“But she is not even in love with him!”

“I dare say not. He wants a wife: she accepts a husband. The two women who were in love with him he wouldn’t have.”

Lady Romfrey sighed deeply: “He has lost Cecilia! She might still have been his: but he has taken to that girl. And Madame de Rouaillout praises the girl because—oh! I see it—she has less to be jealous of in Miss Denham: of whose birth and blood we know nothing. Let that pass! If only she loved him! I cannot endure the thought of his marrying a girl who is not in love with him.”

“Just as you like, my dear.”

“I used to suspect Mr. Lydiard.”

“Perhaps he’s the man.”

“Oh, what an end of so brilliant a beginning!”

“It strikes me, my dear,” said the earl, “it’s the proper common sense beginning that may have a fairish end.”

“No, but what I feel is that he—our Nevil!—has accomplished hardly anything, if anything!”

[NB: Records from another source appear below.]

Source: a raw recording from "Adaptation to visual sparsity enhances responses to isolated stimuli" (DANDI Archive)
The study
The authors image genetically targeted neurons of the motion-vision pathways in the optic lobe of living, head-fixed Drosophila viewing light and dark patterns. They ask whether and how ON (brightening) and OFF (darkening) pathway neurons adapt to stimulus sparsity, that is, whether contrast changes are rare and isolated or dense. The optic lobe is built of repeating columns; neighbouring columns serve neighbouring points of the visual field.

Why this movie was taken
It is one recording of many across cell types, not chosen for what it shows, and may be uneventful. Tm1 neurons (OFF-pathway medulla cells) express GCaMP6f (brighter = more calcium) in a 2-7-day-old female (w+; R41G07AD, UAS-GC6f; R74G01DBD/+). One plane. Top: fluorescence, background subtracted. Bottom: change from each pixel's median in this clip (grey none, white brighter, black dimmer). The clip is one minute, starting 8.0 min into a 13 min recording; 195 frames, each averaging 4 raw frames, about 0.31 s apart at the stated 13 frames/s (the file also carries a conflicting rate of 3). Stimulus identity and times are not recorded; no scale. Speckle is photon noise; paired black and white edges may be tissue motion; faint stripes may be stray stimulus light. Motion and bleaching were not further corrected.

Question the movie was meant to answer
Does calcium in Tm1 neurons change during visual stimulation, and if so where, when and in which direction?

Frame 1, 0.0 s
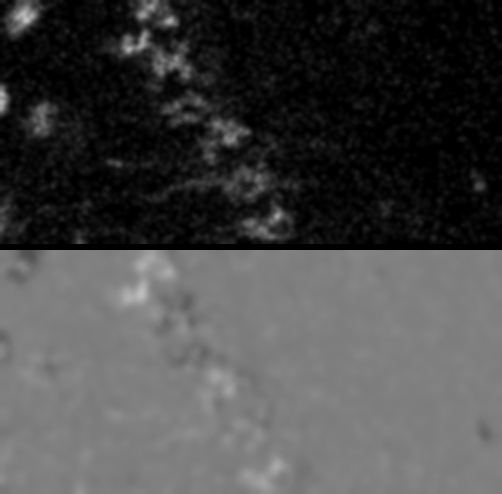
Each Tm1 neuron serves one optic-lobe column, so neighbouring cells report neighbouring points in visual space. From other work, Tm1 receives input chiefly from the lamina neuron L2, depolarises when its point darkens, and releases acetylcholine onto T5, the OFF motion detector. Depolarisation admits calcium through voltage-gated channels, which GCaMP6f reports with some delay. The experiment asks whether that response depends on how sparse or dense the contrast changes are.

Here a slanting row of ragged arbors, roughly one cluster per column, probably marks a single synaptic layer where Tm1 neurites branch. A thin neurite joins one of the lower clusters, as expected of a transmedullary cell linking layers. The compact profiles on the neurite's far side are probably arbors of another layer or cell bodies; one plane cannot settle which.

Calcium is already uneven: the two clusters at the upper end of the row, one midway and the lowest sit above their own clip median, whereas those between are near or slightly below it. Such column-to-column differences would fit local visual drive, but mixed light and dark edges in several profiles suggest slight tissue displacement too. With stimulus timing unknown, a single frame cannot say whether these columns are rising, falling or simply fluctuating.

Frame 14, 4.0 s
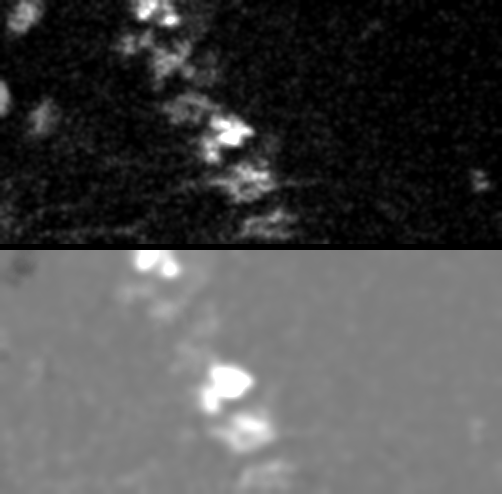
The Tm1 arbors are raising calcium column by column, on separate schedules. The lowest cluster roughly triples by 1.8 s, has lost about half its excess by 2.8 s and is near its median by 3.4 s. The second from the upper end also roughly triples, jumping within one frame at 2.2 s and clearing by about 3.1 s. The fifth then leads the next burst, strongly raised by 3.7 s, and one frame later it reaches about 4.5 times its median while the uppermost and sixth climb to about 3 times theirs; the rest rise less.

Each cluster brightens in place without a matching dark edge, so these are calcium changes rather than displacement. Rapid rise and slower decline fit calcium entry during depolarisation, then clearance, with GCaMP6f kinetics adding lag. Local darkening at those columns' points in space is the likeliest cause, although spontaneous activity cannot be excluded without stimulus times. The weak shared rise may mean broader drive or stray out-of-focus fluorescence.

The compact profiles beyond the neurite barely change, which suits cell bodies, where Tm1 calcium signals are probably weaker.

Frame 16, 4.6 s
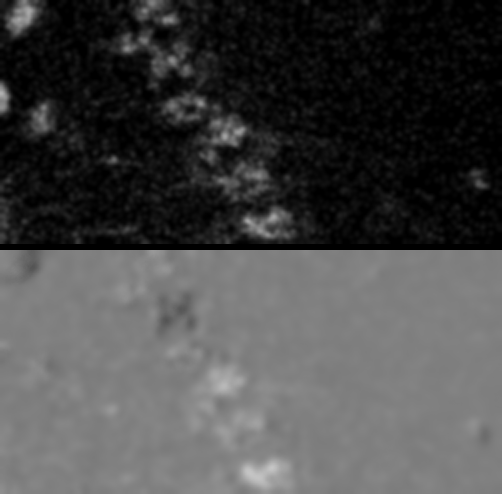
The active Tm1 columns are clearing their calcium while another column responds. The uppermost, fifth and sixth clusters lose much of their excess GCaMP6f signal by 4.3 s; by 4.6 s the uppermost is close to its median, the sixth only slightly above and the fifth still modestly raised. A drop this fast suggests that calcium entry stopped soon after 4.0 s, leaving pumps and buffers, plus the indicator's own decay, to set the tail.

Meanwhile the lowest cluster climbs to a clear peak near 4.3 s, its second transient so far, and is already falling at 4.6 s. Opposite trends in neighbouring columns argue against a shared focus or illumination change and favour separate local drive, probably darkening reaching that column's point slightly later. Three columns followed by one do not establish a moving stimulus.

The third cluster dips about 30% below its median by 4.6 s. Its median includes active moments, so this may simply be resting calcium, and a small tissue shift is also possible. Suppression by local brightening is less likely, since Tm1 terminals imaged elsewhere with GCaMP6f gave no calcium response to bright bars (PMC8371135).

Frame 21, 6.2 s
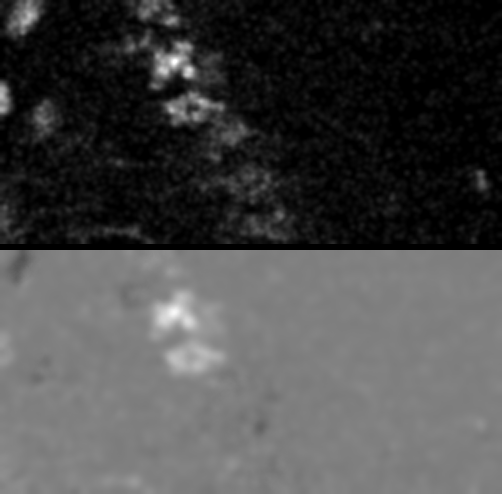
Calcium entry now moves to two neighbouring Tm1 columns that had stayed out of the earlier burst, after the others return to rest. The lowest cluster loses most of its excess by 4.9 s, and the fifth and sixth reach their medians by about 5.2 s. The fourth then starts rising at 5.8 s and is brighter at 6.2 s; the third jumps within one frame to become the strongest in the row. Both brighten across their whole arbors, while their neighbours stay near or slightly below median, so the drive is local, probably darkening at two adjacent points.

The third cluster had been dim since 4.6 s, for about 1.2 s, but not alone: the second and, more weakly, the uppermost fall below their medians too. At 5.5 s nearly every structure dims, cell bodies included, with mixed edges on the upper arbors, so a brief tissue shift contributes. The dip is therefore probably rest below a median raised by frequent activity, deepened by movement, rather than suppression of this one column. The fourth leading the third by about one frame could be staggered darkening or differing response strength.

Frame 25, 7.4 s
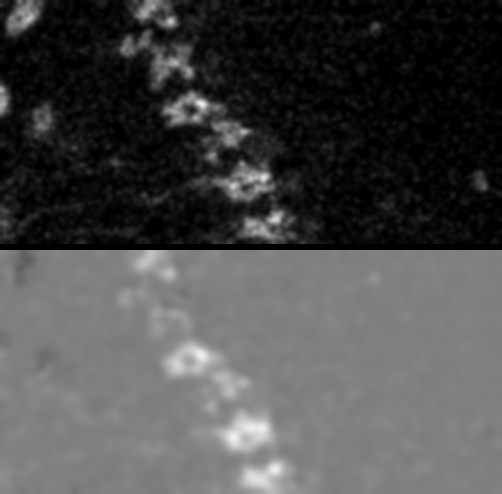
The Tm1 columns are passing through separate calcium transients again, now ending with several active together. The third cluster loses most of its excess within one frame, by 6.5 s, just as the lowest jumps; the lowest peaks near 6.8 s and is still above median at 7.4 s. The sixth stays near rest until 7.1 s, then climbs sharply, while the fifth rises modestly and the uppermost brightens.

The fourth cluster is the most telling: it returns to about its median by 6.8 s, then rises again at 7.1 s, ending somewhat brighter than in its first transient. Calcium entry can therefore restart within about a second without obvious weakening, probably because its point darkened again. Without stimulus times, this says nothing firm about adaptation.

The neurite joining the sixth cluster becomes clearer at 6.8–7.1 s, before the arbor does, but other neurites also change, so a small focus shift is as likely as calcium and may add to the weaker shared rises.

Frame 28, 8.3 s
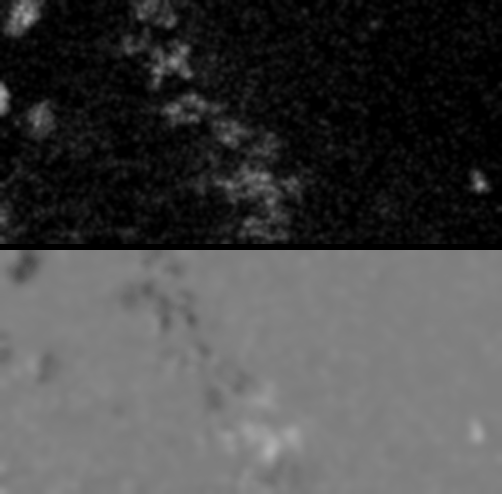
The Tm1 columns are ending their joint burst, and calcium falls nearly everywhere within about 0.6 s. At 7.7 s the sixth and uppermost clusters are still at or near their peaks, while the fourth and lowest are already falling. By 8.0 s most are close to median, only the sixth is clearly raised, and the third has dropped below. Staggered peaks followed by a shared fall would fit separate local darkenings that all ended, leaving the cells to clear their calcium.

At 8.3 s the sixth's own arbor is nearly at rest, but the tissue beside it, normally faint, more than doubles in signal, and a dim patch between the fifth and sixth is also raised. The cell bodies hold their position, so dimmer Tm1 arbors lying partly in the plane are probably gaining calcium as the main row clears. The cell bodies also dim slightly, so a small change of depth may contribute.

The small isolated profile far from the row brightens by about half in the same frame. It could be a neurite in another layer gaining calcium, but a single weak flash cannot exclude drift into the plane.

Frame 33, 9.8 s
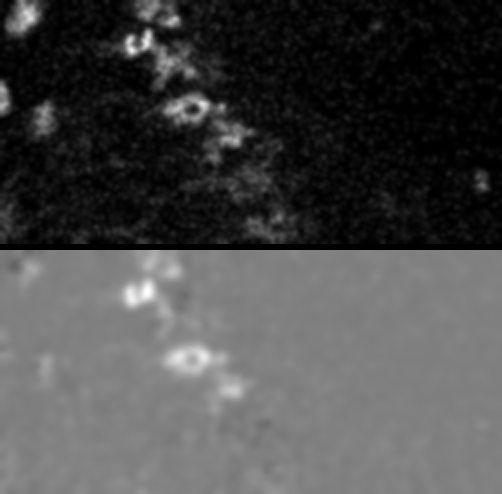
After about a second of quiet, several Tm1 columns admit calcium again, this time mainly in the upper and middle row. The sixth cluster's leftover excess fades by 8.9 s, and most arbors stay near or below median through 9.2 s. The second cluster then starts rising at 9.5 s and is strongly raised at 9.8 s, when the fourth jumps within one frame and the fifth and uppermost rise less. The sixth and lowest stay near rest, so refocusing alone cannot explain this. Near-simultaneous darkening at several points, reaching the second column slightly earlier, is the likeliest cause.

The second cluster reaches nearly three times its median, much as it did at 2.2 s, so this column repeats a response of similar size. The fourth brightens as a ring around a dark core, probably Tm1 branches encircling unlabelled processes of the same column.

During the quiet, at 9.2 s, the isolated profile flashes by about two thirds and a faint patch between the fifth and sixth arbors brightens with it, while the main arbors stay low. Shared timing in two separate places favours calcium in dimmer Tm1 neurites over drift.

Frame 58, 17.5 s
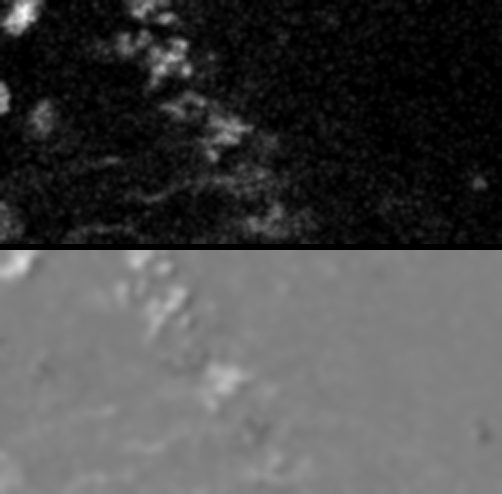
The Tm1 columns stay active almost throughout, first in a sustained response, then in a series of bursts. The fourth holds roughly 2.2 to 2.8 times its median from 9.8 to 10.8 s before clearing, while the uppermost peaks at 11.1 s and is back at rest by 12.3 s. At 11.7 s the lowest and fifth reach about 2.5 times their medians together with the second and, less strongly, the third. The lowest then stays raised until about 15.7 s, in contrast to the brief transients elsewhere, so its drive was probably repeated or prolonged.

The fifth is strongest at 14.8 s, about four times its median, with the uppermost, fourth and lowest roughly doubled, and it rises again at 15.7 s. At 16.3 s the second, third and fourth are all high. These overlapping groups probably saw darkening at several neighbouring points, and with contrast unknown their sizes say nothing about adaptation. The sixth, active earlier, rises by no more than about a third, so its column was little driven.

By 17.5 s the fourth is at rest and the third much reduced. Several thin neurites, including the one to the sixth cluster, appear without a rise in its arbor, and mixed edges mark the third: tissue displacement, not calcium, probably explains these.

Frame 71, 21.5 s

“He hasn’t marched on London with a couple of hundred thousand men: no, he hasn’t done that,” the earl said, glancing back in his mind through Beauchamp’s career. “And he escapes what Stukely calls his nation’s scourge, in the shape of a statue turned out by an English chisel. No: we haven’t had much public excitement out of him. But one thing he did do: he got me down on my knees!